Un nuevo estudio muestra que la boca puede ser un reflejo más sensible del estado metabólico del cuerpo que la báscula. Los científicos han descubierto que las personas obesas tienen un microbioma oral completamente diferente al de las personas con un peso saludable.Este descubrimiento cambia el enfoque de la investigación de la flora intestinal tradicional a la cavidad bucal, lo que sugiere que los microorganismos orales pueden convertirse en un biomarcador importante para monitorear la salud metabólica y se espera que cambie nuestra comprensión tradicional sobre cómo detectar indicadores biológicos relacionados con la obesidad.

La obesidad es una enfermedad crónica y recurrente afectada por la dieta, la genética y el estilo de vida, que afecta a cientos de millones de personas en todo el mundo. Aunque investigaciones anteriores sobre las bases biológicas de la obesidad se han centrado principalmente en el denso ecosistema microbiano del intestino, el vínculo potencial entre los microbios orales y la obesidad ha recibido menos atención. Un nuevo estudio publicado recientemente en Cell Reports llena este vacío. Investigadores de la Universidad de Nueva York en Abu Dhabi analizaron muestras de saliva de 628 adultos y descubrieron que el microbioma oral de los pacientes obesos no sólo se diferencia del de la gente común en la composición de especies bacterianas, sino que también tiene diferencias significativas en las funciones activas de sus microorganismos.
Para profundizar más, el equipo de investigación no se limitó a una simple clasificación de especies microbianas, sino que analizó más a fondo las actividades genéticas dentro de la flora bucal, es decir, centrándose en lo que "hacen" estas bacterias.
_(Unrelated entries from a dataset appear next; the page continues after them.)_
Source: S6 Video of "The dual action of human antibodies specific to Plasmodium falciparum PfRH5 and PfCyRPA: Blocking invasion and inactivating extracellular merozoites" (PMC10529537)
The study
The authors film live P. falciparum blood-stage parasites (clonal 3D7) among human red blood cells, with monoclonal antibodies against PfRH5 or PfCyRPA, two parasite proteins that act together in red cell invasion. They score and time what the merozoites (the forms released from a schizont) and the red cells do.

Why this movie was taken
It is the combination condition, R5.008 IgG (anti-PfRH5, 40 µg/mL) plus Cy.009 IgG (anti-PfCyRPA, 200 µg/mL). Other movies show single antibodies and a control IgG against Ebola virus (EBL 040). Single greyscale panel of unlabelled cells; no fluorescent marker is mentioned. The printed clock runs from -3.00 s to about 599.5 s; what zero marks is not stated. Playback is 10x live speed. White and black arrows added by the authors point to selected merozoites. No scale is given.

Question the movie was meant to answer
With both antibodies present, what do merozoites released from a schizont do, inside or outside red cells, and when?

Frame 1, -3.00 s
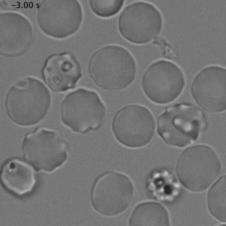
A late *P. falciparum* schizont is poised to release its merozoites among potential host red cells, in medium containing antibodies to PfRH5 and PfCyRPA. It is the compact, knobbly body touching a smooth red cell: tightly packed merozoites surround dark material that is probably haemozoin, the crystal left from digested haemoglobin. Little host cytoplasm remains visible, and no free merozoites are evident, so egress has probably not begun; zero on the clock may mark rupture.

In other work, released merozoites attach to a red cell within seconds and deform it strongly. PfRH5, held in a complex with PfCyRPA and PfRIPR, then binds basigin, a step linked to a calcium signal at the contact. A tight junction forms, the merozoite's actomyosin motor drives it inside, and the red cell usually crenates transiently before recovering. Blocking this complex typically leaves attachment and deformation possible but prevents entry. The experiment asks where that sequence stops with both proteins targeted.

Most neighbouring red cells are smooth and apparently uninfected, but several already have scalloped edges, and others contain inclusions or dark pigment suggesting older infections. These irregularities predate any visible release here, so later crenation counts as a response only if it newly follows merozoite contact.

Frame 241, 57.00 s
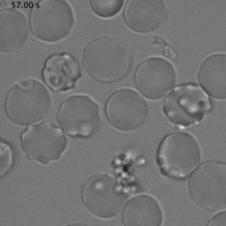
The schizont has ruptured, and merozoites now contact nearby red cells while many remain clumped around its dark residual haemozoin. It is intact at -0.5 s and its first merozoites are out by 0.75 s, so zero marks rupture and neither antibody visibly prevents release. The persistent clump may reflect incomplete dispersal, or antibody cross-linking; this movie cannot separate them.

A small group drifts to the neighbouring red cell on the haemozoin's far side and touches it by about 33 s. That cell responds in waves: between about 39.5 and 43 s it narrows, becomes thick-rimmed and folds around the merozoites at its edge, relaxes by about 46 s, then thickens again near 48 and 57 s. Waves that recur while the same group stays at the margin are best explained by merozoites pulling on the membrane, although some tilting may contribute. In other work deformation comes in several waves and survives a block of PfRH5-basigin binding (PMC4344246), so this is a stage the antibodies should leave intact.

No merozoite has convincingly entered. The bright body over the red cell beside the clump appears intermittently, so it more likely lies above or below that cell.

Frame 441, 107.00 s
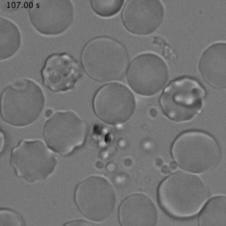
The merozoites are now dispersing from the residual haemozoin but still fail to enter red cells. The clump holds until roughly 80 s, then loosens, and by 107 s many separate round parasites lie in the medium. Stable antibody cross-linking of the whole brood is therefore less likely.

The contacted red cell goes on deforming in bouts without being entered. It stays thick-rimmed from about 62 to 70 s with merozoites in its margin, smooths by 73 s, thickens briefly near 75 s and strongly near 88-89.5 s, then is quiet from about 92 to 104 s. A trio of round merozoites stays at the same edge, one touching it at 107 s. Repeated deformation without entry fits a delay or block after attachment, where PfRH5-PfCyRPA normally acts, although the movie cannot show basigin binding.

Elsewhere contacts are weaker. One merozoite meets the smooth red cell above the clump near 91 s, and that site is clear by 98 s. Another wanders over the scalloped cell, then settles as a round body between it and a smooth neighbour from about 84 s. The bright body over the cell beside the clump shifted and then disappeared, leaving a smooth cell, which supports its having lain outside.

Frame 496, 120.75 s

Los resultados muestran que el ecosistema bucal no es un entorno pasivo, sino que puede reflejar la salud sistémica a través de la actividad metabólica. En los participantes obesos, las vías bacterianas asociadas con la fermentación del azúcar y la producción de ácido láctico eran más activas, mientras que se reducía la capacidad de producir ciertos nutrientes esenciales. Los datos muestran que el índice de masa corporal (IMC) es uno de los factores más importantes que impulsan la variación en el microbioma oral, lo que sugiere que el microbioma oral refleja un estado metabólico más amplio.
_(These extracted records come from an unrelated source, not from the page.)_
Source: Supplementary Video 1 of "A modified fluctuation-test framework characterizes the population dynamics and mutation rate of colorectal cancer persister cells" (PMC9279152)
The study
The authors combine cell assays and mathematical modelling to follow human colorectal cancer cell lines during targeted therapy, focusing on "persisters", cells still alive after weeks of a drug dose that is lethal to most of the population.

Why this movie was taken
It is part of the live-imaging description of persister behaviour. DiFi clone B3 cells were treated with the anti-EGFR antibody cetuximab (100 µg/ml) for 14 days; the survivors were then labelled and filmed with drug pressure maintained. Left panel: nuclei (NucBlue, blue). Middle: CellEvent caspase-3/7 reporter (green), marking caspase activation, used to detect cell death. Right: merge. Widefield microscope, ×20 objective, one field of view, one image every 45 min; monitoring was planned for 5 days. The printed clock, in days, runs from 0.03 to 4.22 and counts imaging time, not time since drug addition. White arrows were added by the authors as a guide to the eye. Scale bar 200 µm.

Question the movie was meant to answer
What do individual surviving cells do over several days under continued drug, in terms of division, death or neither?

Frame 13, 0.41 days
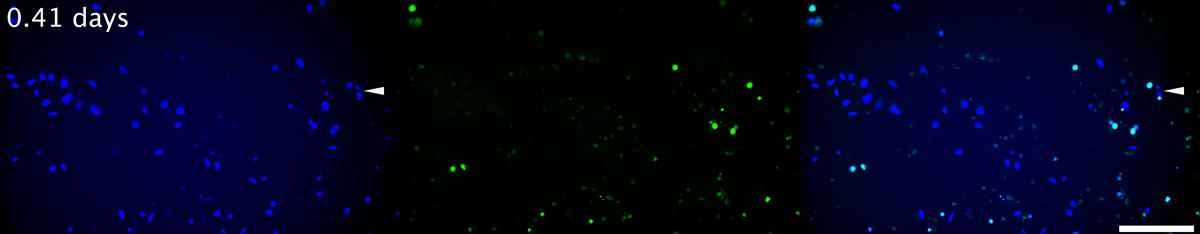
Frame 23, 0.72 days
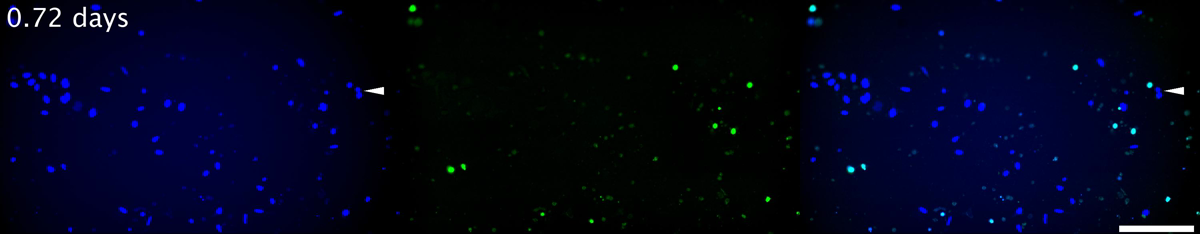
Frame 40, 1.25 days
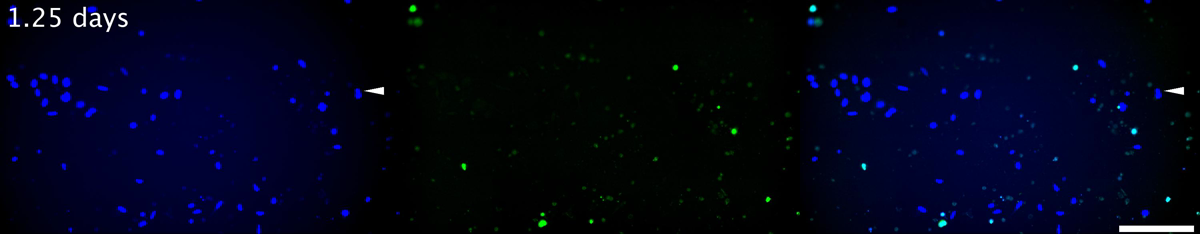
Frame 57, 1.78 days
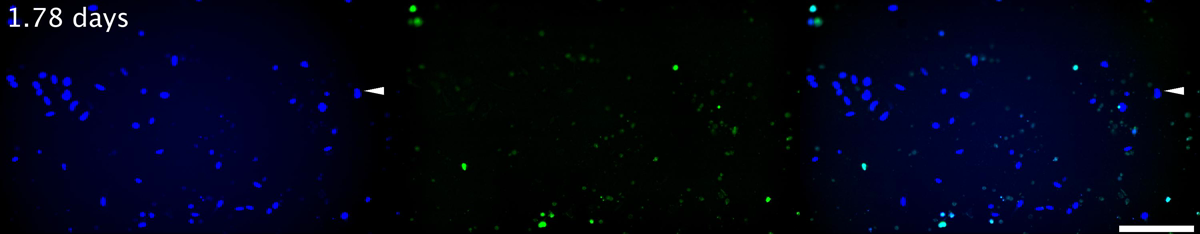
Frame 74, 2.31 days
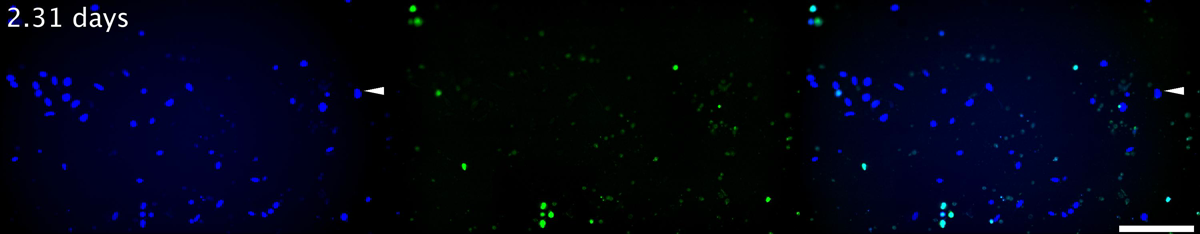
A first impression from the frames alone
Living persisters may carry or engulf the remains of dead neighbours. In the close-up, faint positive bodies on empty ground hold their positions to within about 2 µm from frame 4 to the end. A similar compact body within the cluster instead shifts gradually by about 25 µm (read from the scale bar). A second probably shifts about 40 µm, though its identity between frames 66 and 104 is less certain. Around frames 50-58 this second body sits at the blunt end of a faint, tapered, cell-like profile. Debris that moves only where living cells are suggests that cells drag it or have taken it up. Epithelial cells are known from other work to clear apoptotic bodies as non-professional phagocytes. If persisters do this, dead neighbours could feed them or change their signalling during EGFR blockade. The notes treat moving bodies only as drifting debris. The alternative is a living cell with weak reporter or autofluorescence.

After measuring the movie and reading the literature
Surviving cancer cells may shift nearby dead-cell debris
In drug-treated colorectal cancer cultures, small remains of dead cells mostly stay put on empty ground but more often shift when a surviving cell is beside them; whether survivors push, hold or swallow them cannot be seen.

What speaks against the finding comes first. Of the two moving bodies named, one survives checking. The second lies on a living nucleus in frames 57-91, and a compact body reappears on the other side; it may not be the same object. The tapered profile beside it is mostly that nucleus showing faintly in green. Uptake cannot be tested in widefield images without a membrane marker.

DiFi clone B3 cells that survived two weeks of cetuximab share the dish with many small caspase-reporter-positive bodies, probably remains of cells that died before filming. Body 1, inside the cluster, moves about 20 µm in two bursts.

Across the movie, 7 of 16 bodies usually within 27 µm of a live nucleus moved more than 5 µm, against 6 of 77 away from cells (p=0.001). By eye, three or four of the seven touch or cross a nucleus and may be tracking switches. Bodies never on a nucleus give 3 of 10 against 4 of 70 (p=0.04). In DiFi clone B6 the counts are 21 of 38 against 7 of 44 (p=0.0004), but 6 of 19 against 6 of 41 after the strict filter (p=0.17). The two WiDr movies have too few bodies near cells to test. Artificial still spots near nuclei rarely appear to move in the same pipeline: 0 of 55 and 3 of 56. So proximity matters, with modest strength. Some bodies far from any nucleus also move, often clumps or shrinking corpses.

Carrying or nudging? Average coupling to the nearest nucleus is weak (slope 0.12 and 0.19, against 0.41 and 0.51 for green peaks on nuclei), and some bodies moved when a cell came unusually near, which suggests nudging. But in B6, 9 of 25 body-nucleus pairs travel together, more than the 2.6 expected by chance (p=0.0002); in the main movie 2 of 9 do, which is not more than chance (p=0.28). Sticking to, or uptake by, a minority of cells stays open.

The paper uses these movies only for divisions, deaths and growth rates: Extended Data Fig. 3, Rebuttal Figure 2, the Methods and the supplement passages say nothing of debris movement. Engulfment of neighbours by therapy-surviving tumour cells is published (PMC9632905), as is uptake of apoptotic neighbours by surviving epithelium (PMC13181137). What is left is a modest association in two fields of one cell line.

Verdict: movement near cells is partly confirmed; contact displacement is likeliest (about 65%); uptake is untested. Confocal imaging with a membrane dye and a pH-sensitive corpse label would decide.

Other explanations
1. Sustained carrying by adhesion or uptake in some cells, about 20% as the main cause. For: among body-nucleus pairs whose nucleus moved >8 µm, comoving pairs were 9/25 in DiFi B6 against 2.6 expected by chance (p=0.0002); DiFi B3, the main movie, 2/9 against 1.1 (p=0.28). Green peaks on nuclei reach only 4/14 and 16/31, so this count does not separate carrying from pushing. By eye, B6 (122,162) keeps pace with a nucleus, frames 75-135, and (284,124) sits above one, frames 34-109. Against: mean coupling slope 0.12 and 0.19 versus 0.41 and 0.51 for peaks on nuclei; body 1's offset changes from 19-28 to 13 µm. Uptake itself is untested: no membrane, no depth.
2. Track switching with weak nuclear green or between neighbouring bodies, about 15% as the main cause. It affects 3-4 of the 7 main movers: body 2, (57,103), (219,211), probably (357,94). Against: 3 movers never on a nucleus remain, and the static-spot control; that control does not model merging or splitting debris.
3. Stage drift: rejected; 1.5-2.3 µm per axis at most, removed.
4. Weakly caspase-positive or autofluorescent living cells or granules: not excluded per body. Blue/green ratios of movers and still bodies are close (0.78 versus 0.66; 0.58 versus 0.48), but movers are slightly higher in both. Sublethal caspase activity in persisters is published (PMC12717002).
5. Dead cells settling or shrinking: several far movers are clumps or shrinking corpses, so some movement needs no living neighbour.

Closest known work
Nearest: PMC9632905 (opened, passages): doxorubicin-senescent tumour cells engulf neighbours by live imaging, mostly untreated live prey; dead-cell uptake mentioned as possible. Same: therapy survivors interacting with neighbours. Differs: breast cells, chemotherapy, engulfment shown directly.
PMC13181137 (opened, passages): surviving prostate epithelium takes up apoptotic neighbours after castration and changes state; normal tissue, direct evidence.
PMC6695441 (opened, passages): non-professional phagocytosis in 21 normal cell lines; cites cancer cells engulfing dead cells, including rectal carcinoma.
PMC12717002 (opened, passages): sublethal caspase activity in persisters.
PMC10453162 and PMC2195451 (moving cancer cells displacing beads): abstracts only.
Left as new: only the proximity-linked movement of debris around cetuximab-surviving DiFi cells, in two fields of view. No such report appeared in 9 searches of openly licensed titles and abstracts.

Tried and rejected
First tracking run gave no output, rewritten. Within-body near/far comparison p=0.10 in both DiFi movies. Strict B6 near/far comparison p=0.17; long comotion in the main movie p=0.28. Intermediate bodies (near 2-30% of frames) also moved, 5/21 and 13/29. Corpses with a seen death: main 5 tracks, one near live nuclei, 7.1 µm; the remains at (70,82) moved 1.1 px in frames 102-135, so death followed by transport was not shown here. In B6, of ten such tracks three moved 11-14 µm or more close to nuclei plus one 22.5 µm, but they are bright, crowded and not all vetted. The 33 µm jump at (170,109) was not checked by eye and is not used. Not possible with these files: membrane, depth, pH or blocking tests.

El estudio señala que estos cambios tienen claras implicaciones metabólicas. Las especies relacionadas con la inflamación y la producción de lactato fueron más prominentes en las personas obesas, como los proinflamatorios Streptococcus parasanguinis y Actinomyces oris, y el Oribacterium sinus productor de lactato; al mismo tiempo, se redujeron las especies relacionadas con la síntesis de nutrientes. Esta reorganización metabólica es profunda: 94 vías metabólicas difieren entre los dos grupos, principalmente involucrando la degradación de carbohidratos, el metabolismo de aminoácidos y la producción de pequeñas moléculas de señalización. El ejemplo más obvio es la forma en que los microbios orales procesan el azúcar: los genes implicados en la producción de lactato, que se sabe que está estrechamente relacionado con la resistencia a la insulina y el estrés cardiometabólico, son más activos en personas obesas. Además, los niveles de metabolitos que afectan el apetito y el equilibrio energético, como la uridina y el uracilo, aumentan, mientras que las vías responsables de la síntesis de vitaminas B específicas están menos activas.
Los investigadores enfatizan que estos hallazgos no se limitan a la secuenciación microbiana. Al combinar datos del microbioma con metabolómica salival y marcadores sanguíneos clínicos, descubrieron que varias vías microbianas alteradas estaban asociadas con triglicéridos, enzimas hepáticas y otros marcadores cardiometabólicos. Cuando los investigadores incorporaron datos del microbioma oral en el modelo predictivo, la capacidad del modelo para diferenciar entre individuos obesos y de peso saludable mejoró significativamente.
Sin embargo, debido a que este estudio es transversal, aún no es posible determinar si estos cambios microbianos son la causa de la obesidad o una consecuencia de la obesidad. El equipo de investigación dijo que estos patrones pueden reflejar cambios metabólicos subyacentes en lugar de impulsar directamente la obesidad. Este es también el mayor suspenso que queda en el estudio: ¿es causa y efecto o correlación? Como siguiente paso, el equipo planea realizar estudios longitudinales en poblaciones para determinar si estas firmas del microbioma oral preceden a la enfermedad metabólica. Si se confirma esta asociación, las pruebas de saliva pueden convertirse en el futuro en una herramienta práctica y no invasiva de detección temprana o de intervención dirigida para predecir el riesgo de aumento de peso, resistencia a la insulina o deterioro cardiometabólico.